Colle della Rho | |
Other Name: | Col de la Roue, Colle della Rhô |
Elevation M: | 2541 |
Traversed: | dirt road and bridle path |
Range: | Cottian Alps |
Location: | Savoie, France / Province of Turin, Italy |
Map: | Alps |
Label: | Col de la Roue |
Coordinates: | 45.116°N 6.6427°W |
The Colle della Rho (in Italian) or Col de la Roue (in French) is a mountain col at 2541m (8,337feet), at the border between the massif des Cerces and the Cottian Alps.
The col was named in Latin Collis Rotae (literally Col of the Wheel), the same meaning of its present-day French name, Col de la Roue. On the official Italian maps at the beginning of the 20th century was added a "h" to an old name of the col, Colle della Rô, turning it in Colle della Rhô. Later on, the circumflex accent was lost, ending up in Colle della Rho, the present-day most common Italian name of the col. However, on some editions of the Italian official maps of IGM[1] and on the technical map adopted by the Regione Piemonte[2] the circumflex accent still appears.
The Colle della Rho, during antiquity, was one of the most frequented connections between Susa Valley and Maurienne; close to it some Roman coins have been found.

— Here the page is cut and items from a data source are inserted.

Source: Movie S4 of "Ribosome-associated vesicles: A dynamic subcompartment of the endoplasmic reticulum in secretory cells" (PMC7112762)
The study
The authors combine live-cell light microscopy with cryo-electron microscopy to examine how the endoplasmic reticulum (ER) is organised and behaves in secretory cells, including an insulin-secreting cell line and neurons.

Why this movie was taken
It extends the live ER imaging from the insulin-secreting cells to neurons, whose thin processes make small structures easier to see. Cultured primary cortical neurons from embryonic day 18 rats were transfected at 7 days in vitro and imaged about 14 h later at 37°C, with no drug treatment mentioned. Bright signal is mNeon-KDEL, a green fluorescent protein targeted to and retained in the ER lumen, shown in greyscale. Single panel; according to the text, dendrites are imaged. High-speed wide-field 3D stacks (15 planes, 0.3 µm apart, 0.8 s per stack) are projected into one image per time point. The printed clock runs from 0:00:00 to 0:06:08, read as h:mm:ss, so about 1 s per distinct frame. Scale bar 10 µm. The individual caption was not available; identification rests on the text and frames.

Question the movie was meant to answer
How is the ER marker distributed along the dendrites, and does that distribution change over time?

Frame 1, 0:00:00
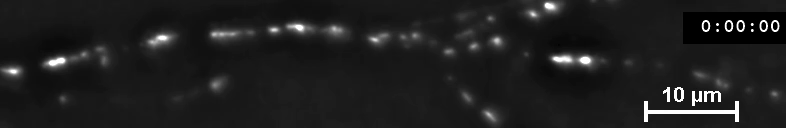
These cortical neurons make secreted and membrane proteins in an ER that, by photobleaching in resting hippocampal neurons, is one continuous lumen through soma and dendrites [PMC2668765], more complex at branch points [PMC6362286]. It folds proteins, makes lipids and stores calcium far from the soma. mNeon-KDEL reports the lumen of this compartment: KDEL receptors return escaped protein from the Golgi, and in a connected lumen the free protein should diffuse and spread within seconds to minutes. The experiment asks whether the dendritic ER really holds its contents that way, and whether the arrangement changes.

At the start, the lumenal marker is far from evenly spread. The dendrites carry it in round puncta and short rods, from under 1 µm to a few µm long, strung in single file along each process and following the branches where they diverge. Stretches of several µm between them are dim or apparently empty, and an intense cluster past the branch region is isolated from its neighbours. The ER may therefore be broken into separate carriers, or swollen regions may be linked by tubules too thin to hold detectable marker; glutamate can fragment dendritic ER reversibly [PMC2668765], and stress or overexpression could also contribute. One frame cannot distinguish these. No soma is identifiable, so here proximal and distal mean only toward and away from the branch region.

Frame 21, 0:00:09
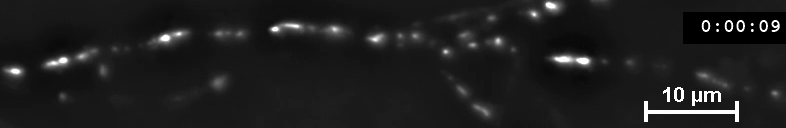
The dendritic ER is redistributing its lumenal contents in discrete parcels over seconds, while much of it stays put. In the main dendrite, one mNeon-KDEL-rich rod first draws into a compact, brighter body, then stretches toward its neighbour and by about 5 s separates into two. One piece travels on and reaches the neighbouring bright element by 9 s, covering a few µm at a few tenths of a µm per second; the other stays behind, dimmer. A smaller punctum moves away from the far side of that neighbour in the same direction, while the intense pair past the branch hardly shifts.

Free diffusion should blur and spread the marker, so this compact, directed movement probably reflects motors pulling ER along microtubules. It favours mobile ER carriers, but a swelling sliding along an unresolvably thin tubule could look the same. Contact with the neighbour does not yet prove fusion: the two may merely abut below the resolution limit.

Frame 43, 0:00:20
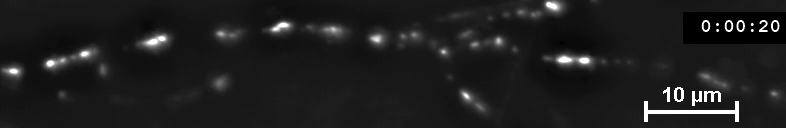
The dendritic ER is now joining and dividing its lumenal contents within clusters while small parcels leave for the next cluster, all toward the far end. In the main dendrite, two mNeon-KDEL bodies about 1.5 µm apart draw into one compact body by 11 s. A smaller body then emerges on the side away from the branch region, and between 18 and 20 s it becomes larger and brighter while its partner shrinks. This reciprocal change suggests that lumenal marker, or membrane carrying it, passed between the two, probably through a short connection that opens intermittently or is too narrow to see. Overlapping carriers sliding past one another could look similar.

Farther out, a faint punctum crosses the dim gap to the second cluster, moving about 2 µm from 13 s and meeting it by 20 s; a still fainter one leaves the midway cluster at 13 s and joins the next rod. So the gaps are already being crossed, though by little marker.

In the lower branch two separate bodies become one rod by 11 s, then brighten toward its proximal end. The intense pair past the branch stays distinct. Exchange therefore appears substantial within clusters and slight between them, although this does not show that the ER is physically severed.

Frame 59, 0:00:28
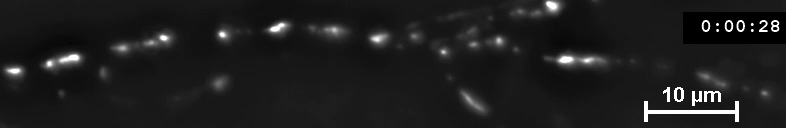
The dendritic ER is compacting its lumenal contents in some clusters while drawing them out in others. In the cluster second-nearest the far end of the main dendrite, the mNeon-KDEL body on its branch-facing end slides about 1.4 µm toward its partner between 23 and 28 s and brightens, while the opposite end barely moves. The next cluster toward the branch does the reverse: from 21 s its compact body breaks up and a dim extension reaches away from the branch, gathering into a separate punctum by 27 to 28 s. A likely cause is motors pulling one end while the other stays held, with lumenal contents flowing into the extension.

Past the branch, the previously stable intense pair changes too, its distal member dimming and spreading into a short tail from about 27 s. The lower-branch rod also evens out, as expected if its parts share a lumen. Dim gaps still separate the main clusters, so these changes redistribute marker locally and do not show whether unseen tubules link them.

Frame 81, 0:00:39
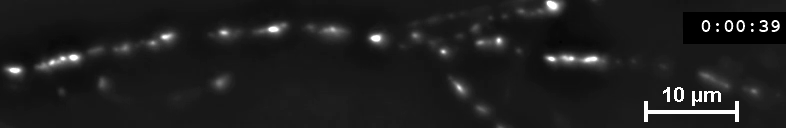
The dendritic ER is dividing its lumenal contents into smaller bodies and, in one place, spreading them into a formerly dim gap. The lower-branch rod, whose parts had seemed to share a lumen, thins at its middle from about 33 s and separates by 37 s. Its proximal piece moves roughly 2 µm toward the branch and compacts into a brighter body by 39 s, leaving a dimmer remnant behind. Motor pulling followed by neck constriction or fission is likely, though a thin tether could survive undetected.

Past the branch, the bright member of the formerly stable pair extends toward the branch and resolves into two bodies from 33 s, making three beads. It dims as the new bead brightens, consistent with sharing its marker.

Toward the far end of the main dendrite, the second cluster lengthens into beads while the third sends faint marker toward it, nearly bridging a gap of over 3 µm. Such gaps are therefore passable, whether through a thin tubule or by mobile carriers; others persist.

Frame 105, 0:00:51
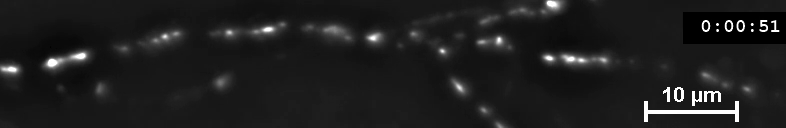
The dendritic ER is delivering lumenal contents across two gaps of the main dendrite, both toward its far end. The faint extension from the third cluster travels on and joins the second by about 43 to 44 s, followed by a smaller bead by about 48 s. The gap of over 2 µm is dark again by 47 s because its marker has moved on, not simply faded. The second cluster brightens meanwhile and, at its far end, sends a faint tip that bridges to the outermost cluster at 42 to 44 s; mNeon-KDEL there rises by about a fifth. A parcel crossing and a briefly filled tubule would both look like this.

The second cluster then resolves into two intense bodies joined by a visible bridge that persists to 51 s, so here the swellings are probably linked by a narrower tubule, although closely apposed bodies could blur together.

Nearest the branch, a small punctum leaves the compact body at 45 s, crosses about 2 µm and stops at the edge of the adjoining cluster by 48 s. Past the branch, the row's distal bead divides into two dimmer ones.

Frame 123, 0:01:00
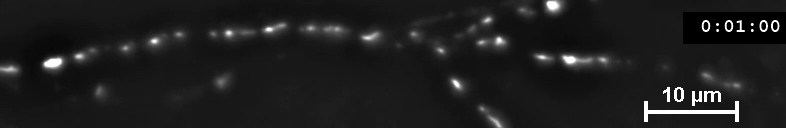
The dendritic ER is passing lumenal contents between bodies within a cluster and sending parcels along the main dendrite toward its far end. The punctum that had stopped beside the cluster nearest the branch sets off again at about 52 s and runs straight through that cluster to its far side, some 4 µm by 1:00, at roughly 0.45 µm/s. It passes stationary beads without being absorbed, so a moving carrier or a tubule sliding alongside fits better than flow through one shared lumen. The midway rod likewise releases a bead at 51 to 52 s, which reaches the fourth cluster by about 57 s.

In the second cluster from the far end, the far body brightens from 51 to 57 s while its bridged partner dims and thins. This reciprocal change suggests that mNeon-KDEL flowed through the bridge, supporting a real lumenal link. By 59 s the bridge is gone or too thin to see, and the partner's remains move branchward as small beads.

In the upper branch, marker shifts proximally as a parcel by 57 to 59 s rather than evening out. Elsewhere, beads past the branch coalesce, and the lower branch's distal bodies form a rod.

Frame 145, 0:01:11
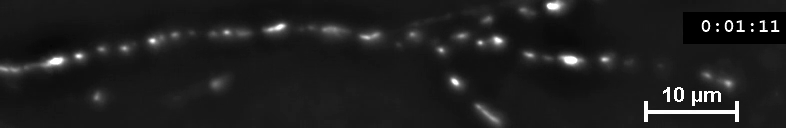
The dendritic ER is extending lumenal contents across formerly dim gaps in the main dendrite, again toward its far end. The brightest body, which had filled from its partner, stretches from about 1:05. By 1:09 a small mNeon-KDEL bead leads a tapering tail from it, and by 1:11 a faint thread reaches the outermost cluster across roughly 2.5 µm. The bead moves about 0.5 µm/s while the source body shrinks. A motor pulling out a tubule that marker then fills is likely, as motor-driven sliding is the main form of ER tubule movement in cultured cells [PMC7090928], though marker entering an existing, previously empty tubule would look similar. The visible thread favours a tubular link over a detached carrier, but does not prove fusion.

The parcel that had run through the adjoining cluster crosses the next gap at 1:02 to 1:04 and joins the midway rod, whose branch-facing end then brightens: delivery after a run of about 7 µm. Between the third and fourth clusters, another bead emerges at about 1:07 and crosses much of the gap by 1:11, without a visible thread.

Past the branch, the bridge between the bright body and its distal bead fades by about 1:05 to 1:07: lumenal links appear in one place as they narrow or break in another.

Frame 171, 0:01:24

From the Middle Ages on, several battles and skirmish occurred on the pass, which was located at first on the border between Dauphiné and Savoy (up to the Peace of Utrecht, 1713) and later, from 1860 on, between France and Italy.[3] The last fights near the col were connected to the Italian invasion of France (June 1940).[4]
The pass is located on the border between France and Italy. It connects, from South to North, Bardonecchia (Italy) to Modane (France). It consists in a wide saddle between the Gran Bagna (3,083 m, SW of the pass) and the Roc de Jany (2,657 m, East), a satellite summit of the Punta Nera (3,047 m).
The path over the mountain pass is not paved. It can be reached by mountain bike.[5]